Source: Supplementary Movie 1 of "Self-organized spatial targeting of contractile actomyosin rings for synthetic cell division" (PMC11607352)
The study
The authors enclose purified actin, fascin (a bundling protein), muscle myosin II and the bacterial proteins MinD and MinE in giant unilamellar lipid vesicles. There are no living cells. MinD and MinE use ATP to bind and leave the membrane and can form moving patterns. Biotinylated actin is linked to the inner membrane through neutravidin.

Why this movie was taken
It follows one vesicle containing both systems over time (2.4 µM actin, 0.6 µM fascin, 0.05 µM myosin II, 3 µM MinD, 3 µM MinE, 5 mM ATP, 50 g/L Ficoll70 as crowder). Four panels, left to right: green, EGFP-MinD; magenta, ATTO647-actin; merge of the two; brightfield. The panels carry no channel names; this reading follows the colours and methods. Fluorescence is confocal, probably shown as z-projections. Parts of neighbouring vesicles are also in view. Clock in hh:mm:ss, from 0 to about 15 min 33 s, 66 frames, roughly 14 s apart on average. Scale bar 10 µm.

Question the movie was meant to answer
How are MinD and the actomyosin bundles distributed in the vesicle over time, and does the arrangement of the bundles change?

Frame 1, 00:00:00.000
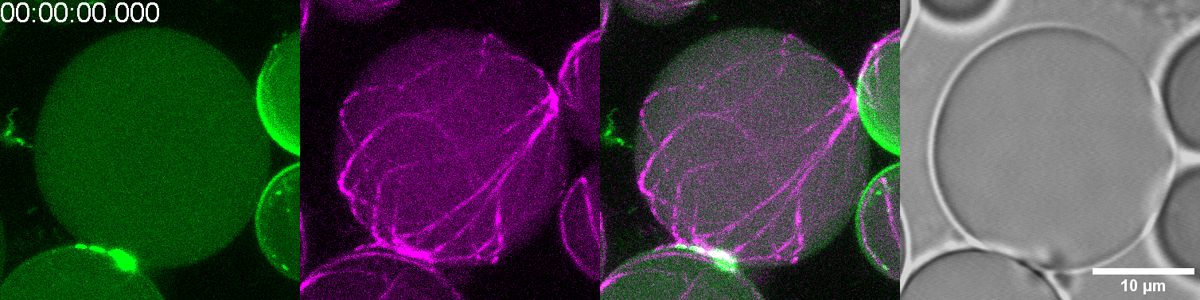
This is a cell-free model of a dividing cell's cortex: a lipid vesicle about 23 µm across holding two ATP-driven systems. Fascin cross-links actin filaments into stiff bundles, neutravidin tethers them to the inner membrane, and myosin II can slide and gather them. MinD binds the membrane when it carries ATP; MinE triggers hydrolysis and releases it, and in other reconstitutions this cycle produces waves, pole-to-pole oscillations or whole-vesicle pulses. The movie asks whether Min patterns and actomyosin influence each other's position, since a contractile ring must be placed as well as built.

At this moment, most MinD in the central vesicle appears to be in the lumen: EGFP-MinD fills it evenly, with no bright rim. Neighbouring vesicles carry MinD along their membranes, so they are in a different phase or a different state; one frame cannot say which. The actin is already bundled into long, curved cables that mostly follow the vesicle surface. Several converge on a dense node beside the right-hand neighbour and others gather near the lower contact, probably through myosin pulling and fascin cross-linking. They form an asymmetric web rather than a single ring, and the brightfield outline stays round, without a furrow. The bright MinD clump at the lower contact may be an aggregate, and its vesicle of origin is unclear.

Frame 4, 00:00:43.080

+++

WORK ITEM: From the first line to the last, repeat the records above exactly, leaving out the pictures.

FINAL ANSWER:
Source: Supplementary Movie 1 of "Self-organized spatial targeting of contractile actomyosin rings for synthetic cell division" (PMC11607352)
The study
The authors enclose purified actin, fascin (a bundling protein), muscle myosin II and the bacterial proteins MinD and MinE in giant unilamellar lipid vesicles. There are no living cells. MinD and MinE use ATP to bind and leave the membrane and can form moving patterns. Biotinylated actin is linked to the inner membrane through neutravidin.

Why this movie was taken
It follows one vesicle containing both systems over time (2.4 µM actin, 0.6 µM fascin, 0.05 µM myosin II, 3 µM MinD, 3 µM MinE, 5 mM ATP, 50 g/L Ficoll70 as crowder). Four panels, left to right: green, EGFP-MinD; magenta, ATTO647-actin; merge of the two; brightfield. The panels carry no channel names; this reading follows the colours and methods. Fluorescence is confocal, probably shown as z-projections. Parts of neighbouring vesicles are also in view. Clock in hh:mm:ss, from 0 to about 15 min 33 s, 66 frames, roughly 14 s apart on average. Scale bar 10 µm.

Question the movie was meant to answer
How are MinD and the actomyosin bundles distributed in the vesicle over time, and does the arrangement of the bundles change?

Frame 1, 00:00:00.000
This is a cell-free model of a dividing cell's cortex: a lipid vesicle about 23 µm across holding two ATP-driven systems. Fascin cross-links actin filaments into stiff bundles, neutravidin tethers them to the inner membrane, and myosin II can slide and gather them. MinD binds the membrane when it carries ATP; MinE triggers hydrolysis and releases it, and in other reconstitutions this cycle produces waves, pole-to-pole oscillations or whole-vesicle pulses. The movie asks whether Min patterns and actomyosin influence each other's position, since a contractile ring must be placed as well as built.

At this moment, most MinD in the central vesicle appears to be in the lumen: EGFP-MinD fills it evenly, with no bright rim. Neighbouring vesicles carry MinD along their membranes, so they are in a different phase or a different state; one frame cannot say which. The actin is already bundled into long, curved cables that mostly follow the vesicle surface. Several converge on a dense node beside the right-hand neighbour and others gather near the lower contact, probably through myosin pulling and fascin cross-linking. They form an asymmetric web rather than a single ring, and the brightfield outline stays round, without a furrow. The bright MinD clump at the lower contact may be an aggregate, and its vesicle of origin is unclear.

Frame 4, 00:00:43.080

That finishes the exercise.